Segment Start: Provided information

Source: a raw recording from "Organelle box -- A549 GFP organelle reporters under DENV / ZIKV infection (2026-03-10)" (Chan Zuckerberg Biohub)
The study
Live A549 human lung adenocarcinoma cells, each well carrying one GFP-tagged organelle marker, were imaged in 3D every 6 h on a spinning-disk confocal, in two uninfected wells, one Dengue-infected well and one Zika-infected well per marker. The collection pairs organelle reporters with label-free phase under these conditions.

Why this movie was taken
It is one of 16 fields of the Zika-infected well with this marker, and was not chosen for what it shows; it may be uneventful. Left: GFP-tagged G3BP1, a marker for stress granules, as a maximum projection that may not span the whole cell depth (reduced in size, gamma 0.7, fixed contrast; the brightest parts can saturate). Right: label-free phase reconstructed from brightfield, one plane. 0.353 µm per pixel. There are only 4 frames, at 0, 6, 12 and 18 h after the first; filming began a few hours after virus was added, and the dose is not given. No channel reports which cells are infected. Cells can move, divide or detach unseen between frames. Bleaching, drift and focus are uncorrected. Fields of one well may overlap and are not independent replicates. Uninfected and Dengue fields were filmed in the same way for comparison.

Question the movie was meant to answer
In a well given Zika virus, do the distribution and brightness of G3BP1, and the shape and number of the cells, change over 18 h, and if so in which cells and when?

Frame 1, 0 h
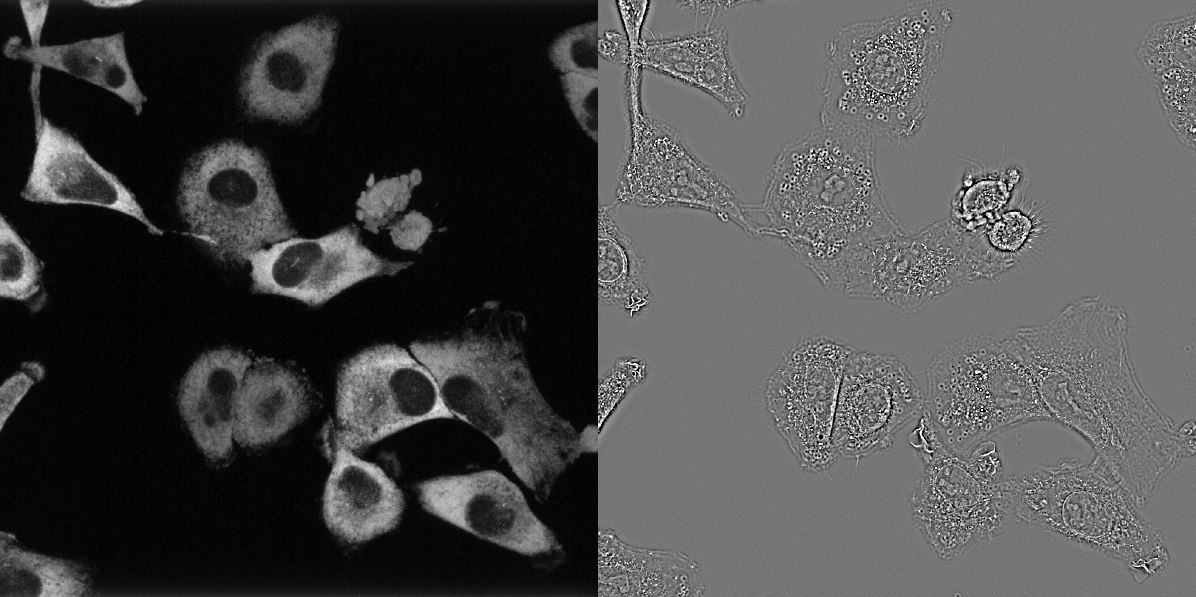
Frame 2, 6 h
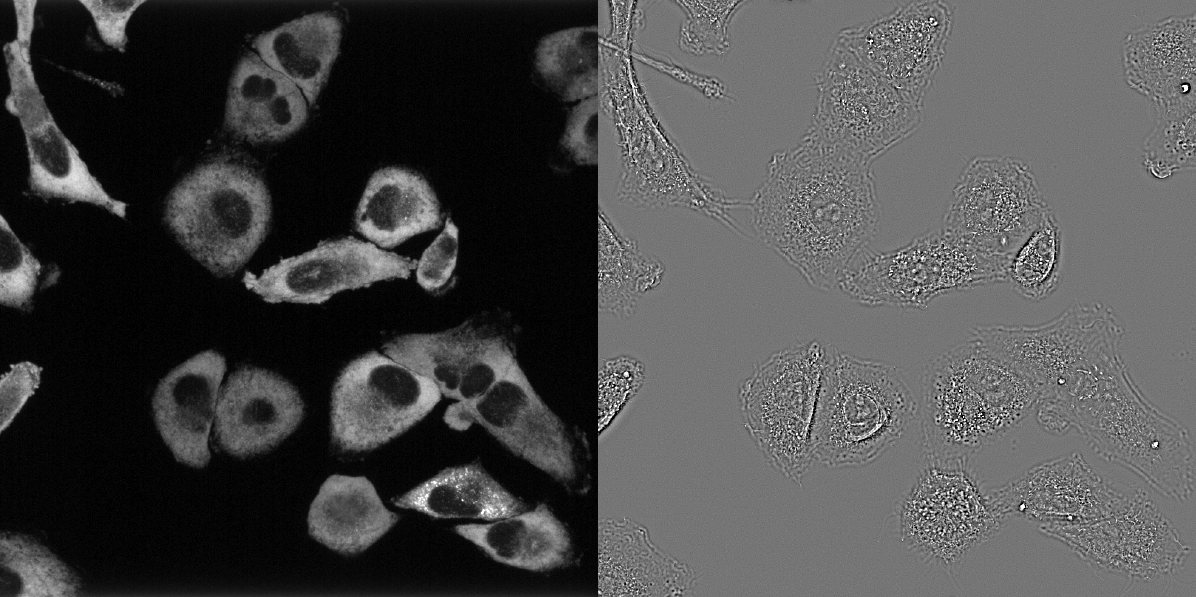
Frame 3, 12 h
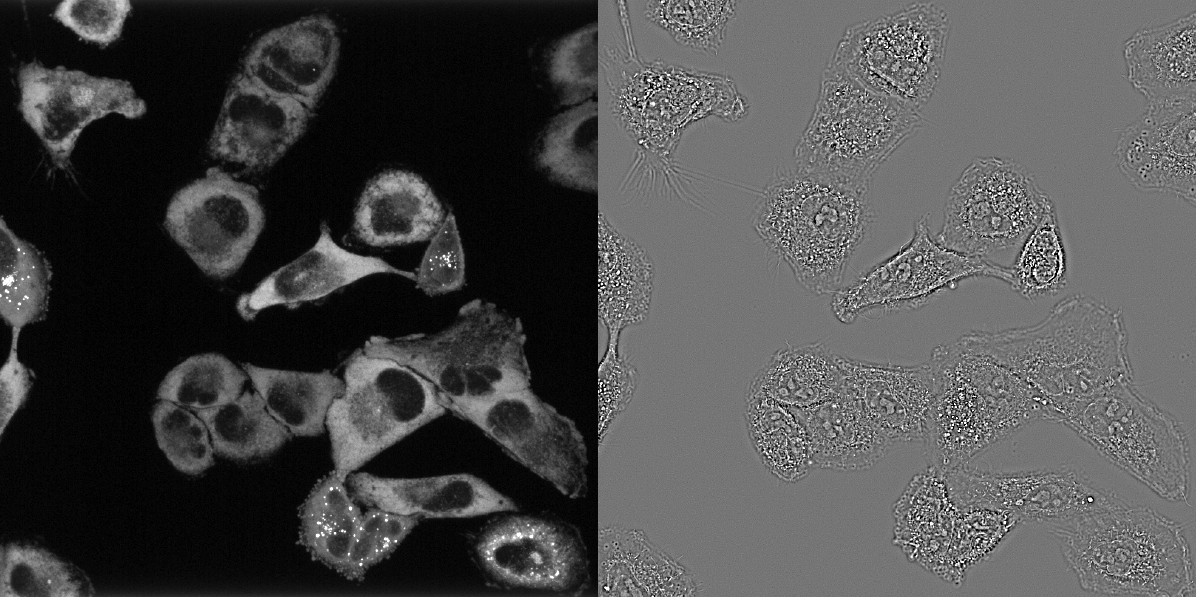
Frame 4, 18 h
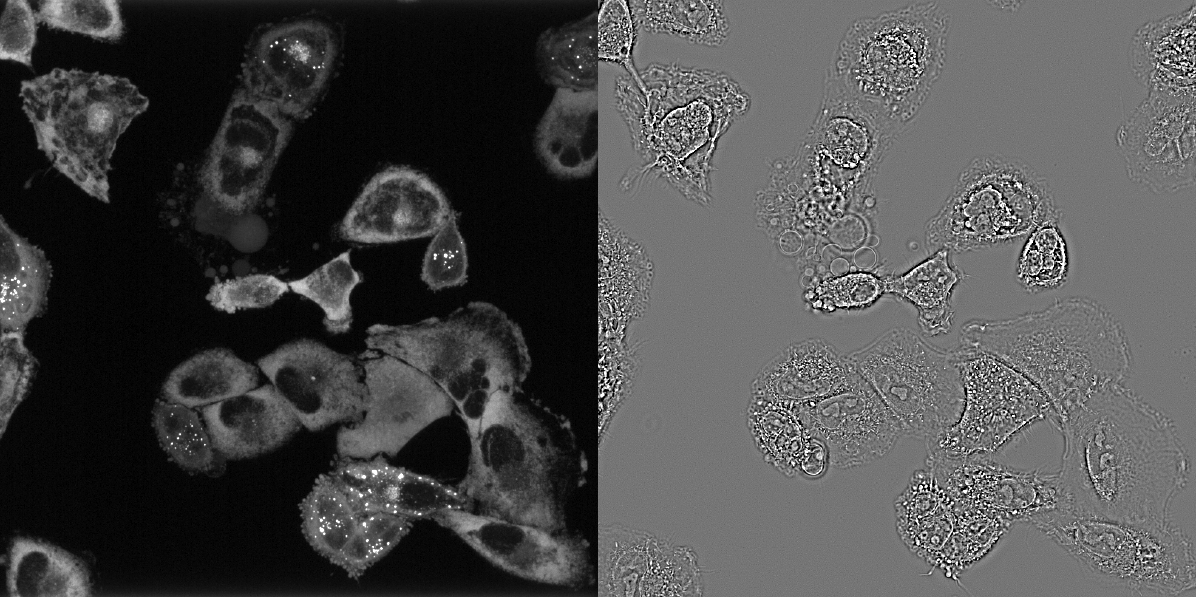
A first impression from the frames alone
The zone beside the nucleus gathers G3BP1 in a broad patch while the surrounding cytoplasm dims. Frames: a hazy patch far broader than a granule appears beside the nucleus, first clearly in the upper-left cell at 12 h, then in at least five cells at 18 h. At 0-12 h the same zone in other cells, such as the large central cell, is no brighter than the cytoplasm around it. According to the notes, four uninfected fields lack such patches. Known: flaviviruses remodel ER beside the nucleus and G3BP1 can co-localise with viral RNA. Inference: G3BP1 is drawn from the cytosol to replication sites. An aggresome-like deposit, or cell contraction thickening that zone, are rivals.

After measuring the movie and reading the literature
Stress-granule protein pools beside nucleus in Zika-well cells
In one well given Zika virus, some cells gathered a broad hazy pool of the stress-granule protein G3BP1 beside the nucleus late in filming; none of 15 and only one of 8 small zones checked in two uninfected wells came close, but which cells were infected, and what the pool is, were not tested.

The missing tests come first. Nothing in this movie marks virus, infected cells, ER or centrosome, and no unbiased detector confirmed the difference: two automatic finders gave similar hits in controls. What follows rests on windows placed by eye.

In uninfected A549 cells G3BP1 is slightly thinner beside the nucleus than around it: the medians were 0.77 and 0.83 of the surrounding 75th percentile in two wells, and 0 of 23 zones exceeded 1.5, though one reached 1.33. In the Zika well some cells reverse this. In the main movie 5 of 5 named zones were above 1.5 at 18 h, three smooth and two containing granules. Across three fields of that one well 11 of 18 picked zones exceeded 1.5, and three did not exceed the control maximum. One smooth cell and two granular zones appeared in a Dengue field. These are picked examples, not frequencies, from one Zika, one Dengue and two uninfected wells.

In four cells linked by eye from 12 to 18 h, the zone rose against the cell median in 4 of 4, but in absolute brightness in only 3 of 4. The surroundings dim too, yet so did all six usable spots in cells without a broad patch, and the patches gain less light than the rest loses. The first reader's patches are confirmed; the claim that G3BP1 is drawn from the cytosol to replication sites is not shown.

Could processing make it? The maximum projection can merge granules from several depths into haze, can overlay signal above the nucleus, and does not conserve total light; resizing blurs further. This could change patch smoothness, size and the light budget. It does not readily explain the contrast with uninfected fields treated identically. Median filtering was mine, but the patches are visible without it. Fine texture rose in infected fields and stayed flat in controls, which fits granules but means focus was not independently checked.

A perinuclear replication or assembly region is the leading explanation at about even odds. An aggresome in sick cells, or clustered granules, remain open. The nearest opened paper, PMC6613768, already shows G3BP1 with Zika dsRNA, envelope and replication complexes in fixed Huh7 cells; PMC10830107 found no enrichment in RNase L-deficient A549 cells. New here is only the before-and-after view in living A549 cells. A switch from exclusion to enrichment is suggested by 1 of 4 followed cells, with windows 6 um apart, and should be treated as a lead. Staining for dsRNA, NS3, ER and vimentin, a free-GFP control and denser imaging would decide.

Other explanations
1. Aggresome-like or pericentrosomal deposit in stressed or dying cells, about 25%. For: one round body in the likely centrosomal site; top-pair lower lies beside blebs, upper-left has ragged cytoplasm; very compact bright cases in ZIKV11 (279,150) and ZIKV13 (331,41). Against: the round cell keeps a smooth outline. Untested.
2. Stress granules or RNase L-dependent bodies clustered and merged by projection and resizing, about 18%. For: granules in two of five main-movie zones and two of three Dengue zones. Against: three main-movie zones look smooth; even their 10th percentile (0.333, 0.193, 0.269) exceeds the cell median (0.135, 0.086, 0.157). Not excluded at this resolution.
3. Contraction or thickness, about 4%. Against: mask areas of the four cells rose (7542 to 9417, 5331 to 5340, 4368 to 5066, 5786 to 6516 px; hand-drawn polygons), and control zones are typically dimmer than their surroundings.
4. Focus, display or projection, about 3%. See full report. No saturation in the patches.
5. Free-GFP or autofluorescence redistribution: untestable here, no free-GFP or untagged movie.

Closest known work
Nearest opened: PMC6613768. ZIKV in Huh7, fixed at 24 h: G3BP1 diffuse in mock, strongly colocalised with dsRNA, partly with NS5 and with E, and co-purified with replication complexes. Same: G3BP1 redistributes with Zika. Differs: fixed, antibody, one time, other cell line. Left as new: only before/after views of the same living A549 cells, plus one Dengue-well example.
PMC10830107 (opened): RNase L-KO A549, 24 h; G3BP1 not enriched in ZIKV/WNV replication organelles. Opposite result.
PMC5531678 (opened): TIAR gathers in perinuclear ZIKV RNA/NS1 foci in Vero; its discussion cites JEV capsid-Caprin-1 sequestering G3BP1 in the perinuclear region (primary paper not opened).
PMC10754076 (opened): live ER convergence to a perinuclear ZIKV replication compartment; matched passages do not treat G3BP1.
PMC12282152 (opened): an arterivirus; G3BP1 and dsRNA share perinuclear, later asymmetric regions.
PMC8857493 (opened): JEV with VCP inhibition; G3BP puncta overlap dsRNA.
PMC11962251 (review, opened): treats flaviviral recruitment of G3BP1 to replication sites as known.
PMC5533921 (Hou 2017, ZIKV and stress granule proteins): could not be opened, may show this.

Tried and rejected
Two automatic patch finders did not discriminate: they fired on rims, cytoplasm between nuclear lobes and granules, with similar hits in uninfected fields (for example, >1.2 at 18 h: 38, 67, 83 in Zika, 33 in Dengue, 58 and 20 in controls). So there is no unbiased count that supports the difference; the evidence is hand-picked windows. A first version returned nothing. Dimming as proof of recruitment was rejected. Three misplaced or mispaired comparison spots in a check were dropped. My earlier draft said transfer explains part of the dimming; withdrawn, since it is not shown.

Segment End: Provided information

> **Instructions to follow**
Lines from the one above containing "In a well given" down to the one containing "Frame 4, 18 h" should be transcribed exactly, with both ends kept and no pictures.

> **Result of the task**
In a well given Zika virus, do the distribution and brightness of G3BP1, and the shape and number of the cells, change over 18 h, and if so in which cells and when?

Frame 1, 0 h
Frame 2, 6 h
Frame 3, 12 h
Frame 4, 18 h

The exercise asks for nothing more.